Which lines of the listing hold the string "recording"? Copy those lines.
+ + + + + + +
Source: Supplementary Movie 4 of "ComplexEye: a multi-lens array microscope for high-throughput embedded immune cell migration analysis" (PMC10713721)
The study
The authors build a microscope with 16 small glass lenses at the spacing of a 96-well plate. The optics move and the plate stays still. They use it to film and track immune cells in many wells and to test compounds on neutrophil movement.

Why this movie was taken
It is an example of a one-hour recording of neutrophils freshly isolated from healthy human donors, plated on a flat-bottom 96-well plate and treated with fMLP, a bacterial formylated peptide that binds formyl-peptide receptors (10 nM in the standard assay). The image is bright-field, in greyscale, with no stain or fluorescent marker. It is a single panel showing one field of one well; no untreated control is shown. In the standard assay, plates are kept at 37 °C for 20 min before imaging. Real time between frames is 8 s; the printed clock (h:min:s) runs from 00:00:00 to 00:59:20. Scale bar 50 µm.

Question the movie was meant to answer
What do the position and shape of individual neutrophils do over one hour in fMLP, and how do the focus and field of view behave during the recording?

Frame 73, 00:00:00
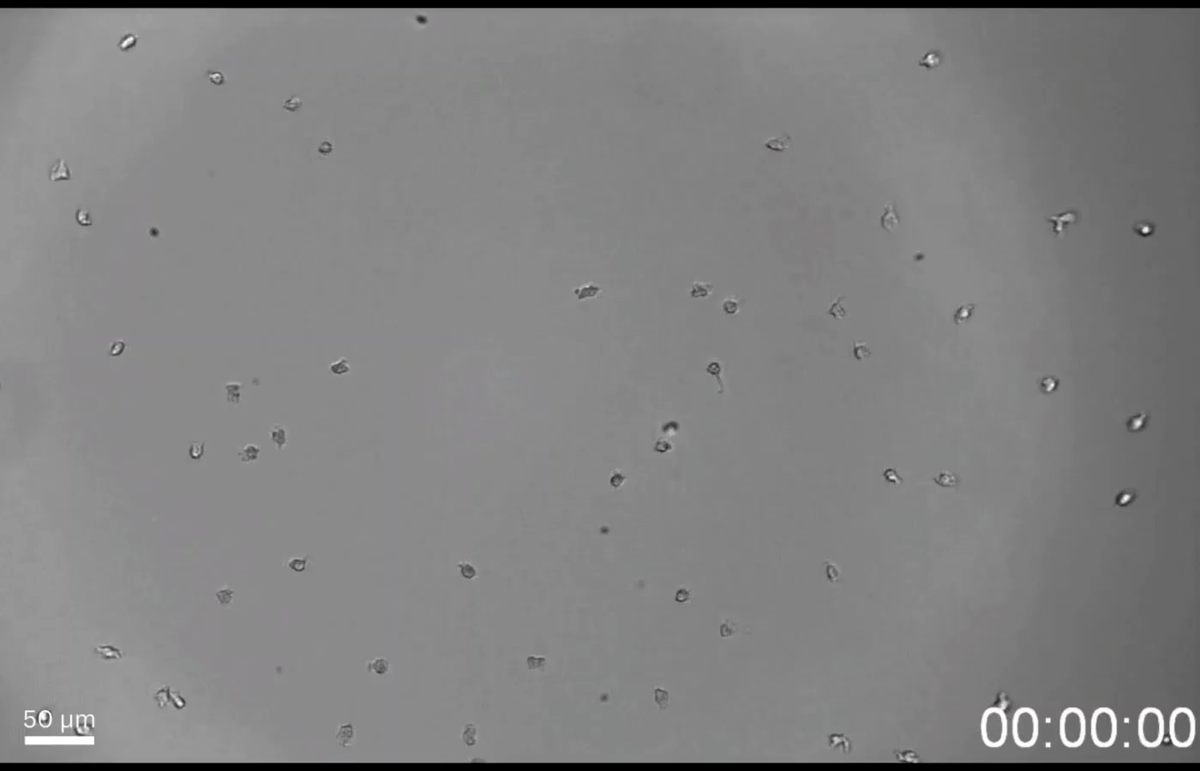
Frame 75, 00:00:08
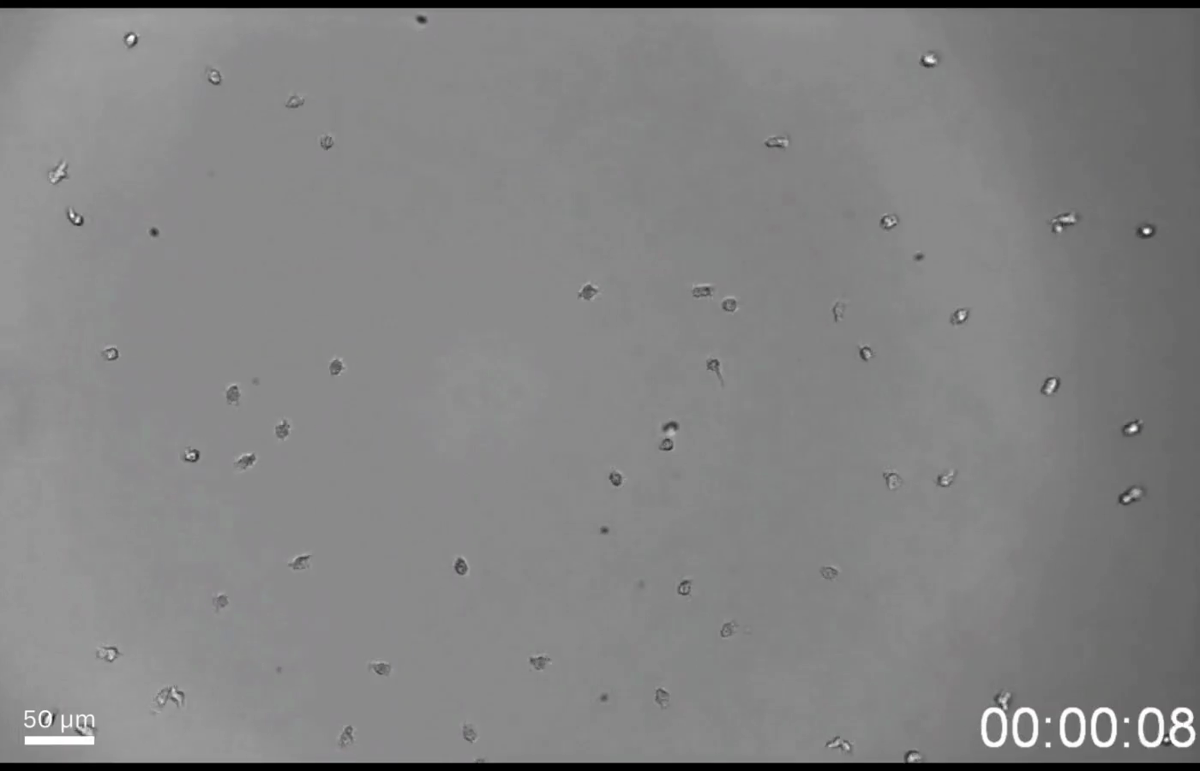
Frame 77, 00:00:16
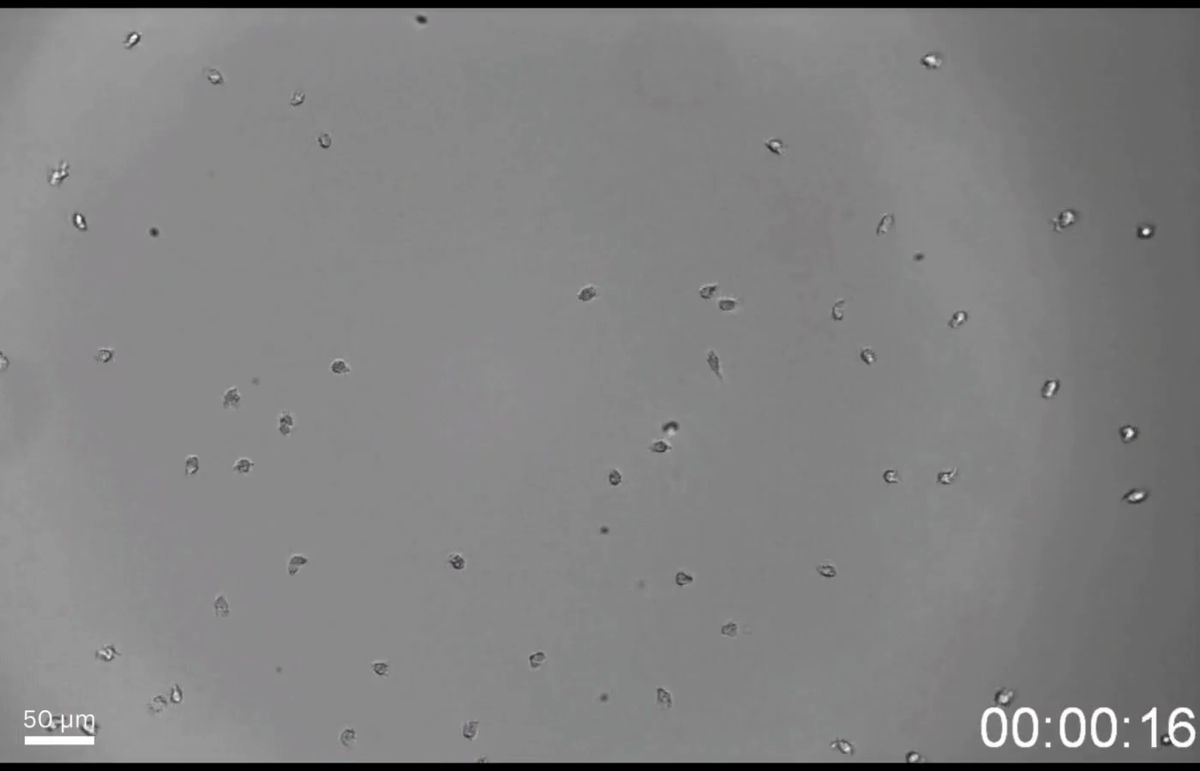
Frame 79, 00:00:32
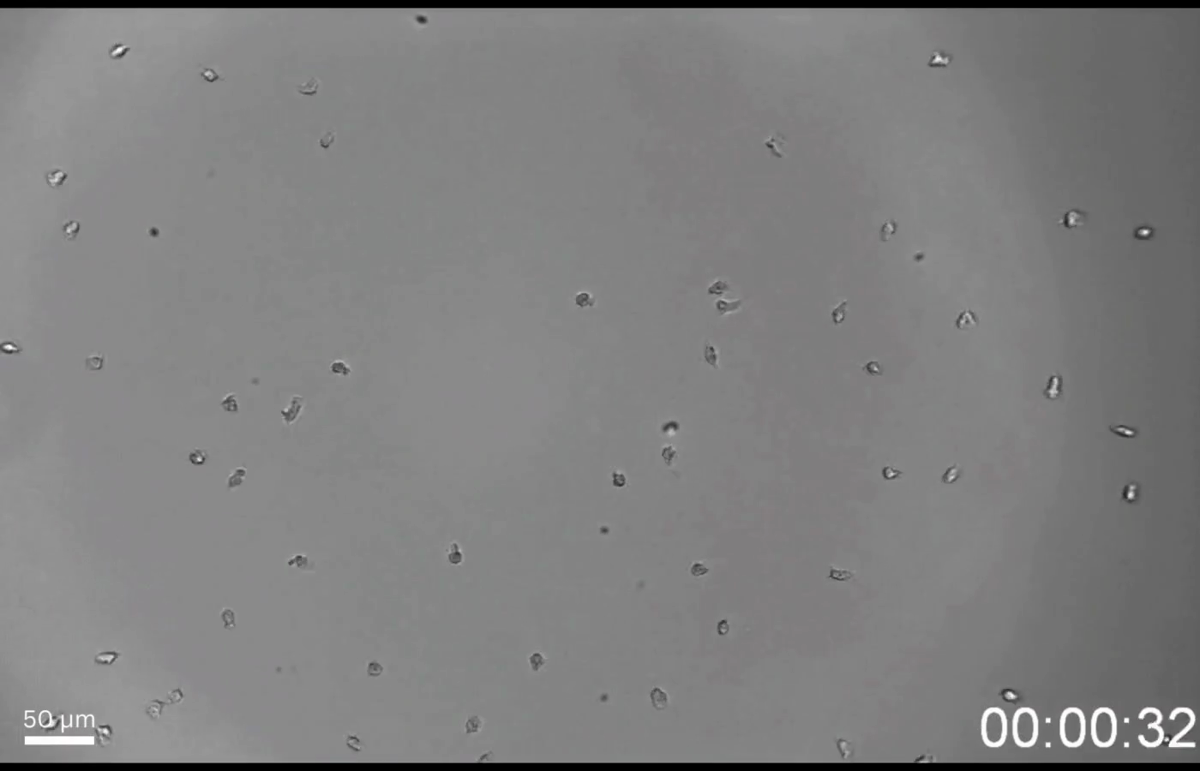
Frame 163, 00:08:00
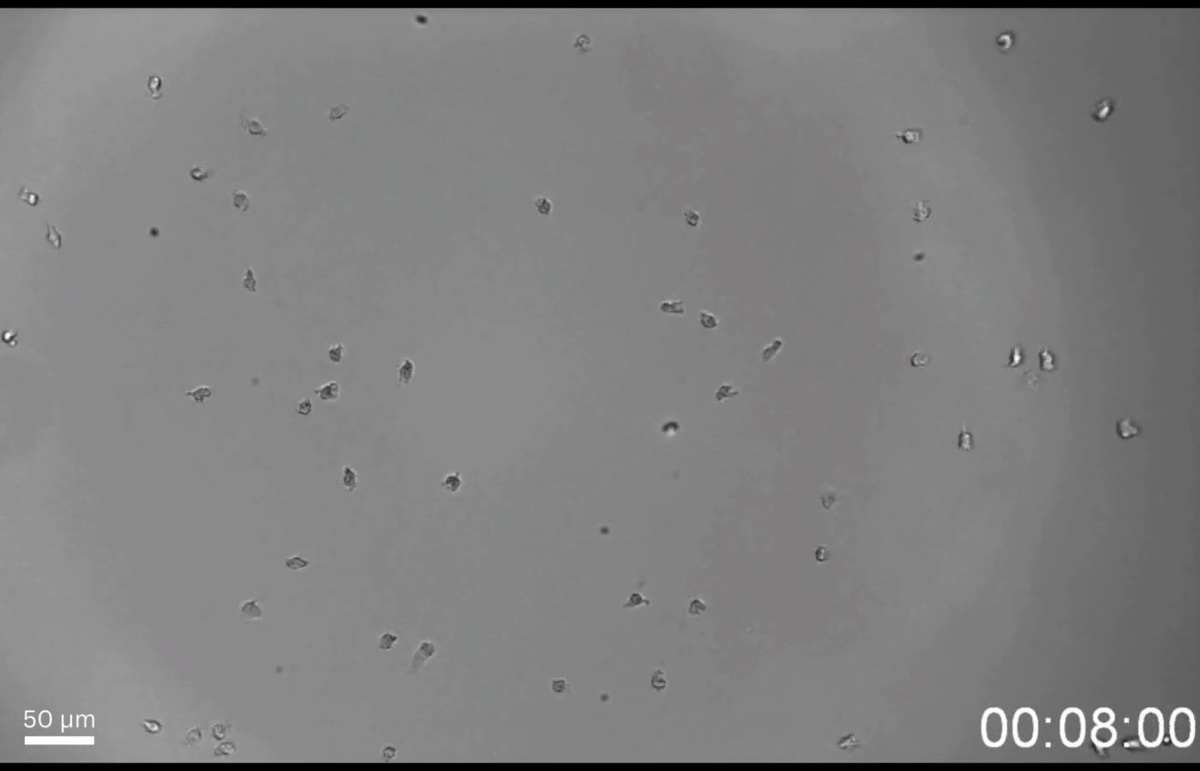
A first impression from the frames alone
A neutrophil remodels its outline almost continuously but probably holds one spot for about 27 min, creeps for about 18 min more, then crawls away. Seen: a cell occupies the same site, within roughly 10-15 µm, in successive samples from 00:00:00 to 27:12. Its shape varies among crescent, angular, compact and ring-like with a pale centre. It then creeps only about 40 µm by 45:28 and covers roughly 45-50 µm in the next 4 min, leaving the close-up. The notes follow this cell in place only over the early minutes (probably the one in notes 3 and 4) and the summary treats lasting arrest as essentially one round cell. Inference: this would be a second kind of arrest, active at the edge but without effective traction, and reversible after tens of minutes, unlike the quiescent round cell. Persistent competition between fronts, strong integrin anchoring or delayed fMLP responsiveness could explain it. Identity could have been exchanged during contacts near 16:48-17:36 and 20:16-23:36.

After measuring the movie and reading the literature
A neutrophil moves actively but stays in place
One white blood cell exposed to a bacterial peptide keeps changing shape and shuffling at ordinary speed over one spot about 20 µm wide for 17 minutes (27 if it is the same cell throughout), then makes two shorter stops and crawls away; what holds it there was not tested.

Two limits come first. The stay of 27 min as one cell cannot be proved, and no test here identifies its cause.

The core observation holds. At one site (about x 288, y 562) a neutrophil changes outline almost continuously while staying put. Up to 17 min its step speed is 19.3 µm/min, like the median of 63 tracks (19.6), yet its mean squared displacement is flat near 60 µm² from 1 to 13 min, whereas the population median rises to thousands. Some of that step speed may be outline flicker. The quiet round cell differs: 2.3 µm/min, plateau 12 µm².

Identity was followed by eye through two of three contacts. At 17:12-17:20 either the visitor moved about 28 µm in 8 s or two cells exchanged; the automatic linker chose exchange. The stay is secure for 17 min and only possible for 27. The later 'creep' is two further stops joined by hops, then 50 µm in about 4 min.

A physical hold is my preferred inference, at about even odds. A point stays under the cell in 98-99% of frames against 87-88% after shuffling, and stop 3 shows the same. But two later windows at the first site and stop 2 show nothing, with the null near its ceiling, and the test is clear in none of three other active cells. A static body with competing fronts would also pass. Delayed fMLP response is unlikely, as the cell is active from the first frame.

Three other cells, tracks 27, 43 and 64, have stays at 18-21 µm/min with plateaus near 70-95 µm²; image strips were viewed for 27 and 43 only, and both include contacts or shifts of site. By an automatic rule 21 of 64 tracks here are active-confined for at least 6 min. In Movie 7 the counts are 71 of 144 in fMLP and 18 of 67 in PBS, so the behaviour is not exclusive to fMLP; these tracks were not checked by eye. Movie 5 gave no result.

The passages and figures read in the source (Figs 3 and 5) give population speed and percent moving, and mention pausing generally. The nearest opened paper shows infected neutrophils with an unretracted, elongated rear. What remains new is a compact, reversible, active stay in an uninfected cell: a new case of known stop-and-go behaviour. Raw frames through 17:12-17:20 and adhesion imaging would decide.

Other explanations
1. Competing fronts with frequent re-orientation and no physical hold: 0.35. For: varied, often bipolar outlines; footprint test clear in only 1 of 4 active cells. Against: position should then spread slowly, yet MSD does not rise from 1 to 13 min.
2. One exchange of cells at 17:12-17:20: about 0.45. It shortens the stay to 17 min but leaves the plateau. If true, one spot held two cells in turn (inference).
3. Delayed fMLP responsiveness: under 0.05; active at population step speed from the first frame.
4. Drift, focus or segmentation artefact: under 0.05. The round cell stays put and quiet or static objects give 2-5 µm/min. Shape change itself moves the centroid, so part of the 19 µm/min may be outline flicker rather than travel; this was not separated.
5. Dying or quiescent cell: excluded by shape change and later crawling.
6. Visible debris as anchor: not seen.
Rivals 2 and 1 or the preferred reading can hold together.

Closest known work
Opened: PMC9630475 (passages), the nearest. Infected human neutrophils orient and extend fronts but fail to retract the uropod and become elongated. Same: active front, poor movement. Differs: infection or inhibitors, gradients, elongation. Left as new: a compact, uninfected cell in uniform fMLP, confined for 17 min at ordinary step speed, then released; a held rear is not shown here.
Opened: PMC10713721 (source passages); mentions pausing only generally.
Not opened, abstract openings only: PMC3808352 (filamin-A and uropod retraction), PMC10150694 (competing fronts in branching channels), PMC10553818 (Rac negative feedback and re-orientation).
Four searches, two aimed directly at confinement, so absence from print is not established.

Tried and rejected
Clock jump or missing frame at 17:12-17:20: not found. Counting every long-dwelling automatic track: rejected; several are static spots or quiet round cells. Visible particle at the site: not seen. Footprint test as general proof of anchoring: failed to support it in tracks 27 and 43 (null 0.98-0.99), marginal in 64, negative in quiet cell 15 (p 0.43). Drift check on two static spots returned no usable values. Movie 5 and the compound panels of Movie 7: no result, memory error. Not run: edge activity against displacement, the first reader's suggested plot; bimodality of stall durations across wells.
+ + + + + + +
Result of this exercise:
It is an example of a one-hour recording of neutrophils freshly isolated from healthy human donors, plated on a flat-bottom 96-well plate and treated with fMLP, a bacterial formylated peptide that binds formyl-peptide receptors (10 nM in the standard assay). The image is bright-field, in greyscale, with no stain or fluorescent marker. It is a single panel showing one field of one well; no untreated control is shown. In the standard assay, plates are kept at 37 °C for 20 min before imaging. Real time between frames is 8 s; the printed clock (h:min:s) runs from 00:00:00 to 00:59:20. Scale bar 50 µm.
What do the position and shape of individual neutrophils do over one hour in fMLP, and how do the focus and field of view behave during the recording?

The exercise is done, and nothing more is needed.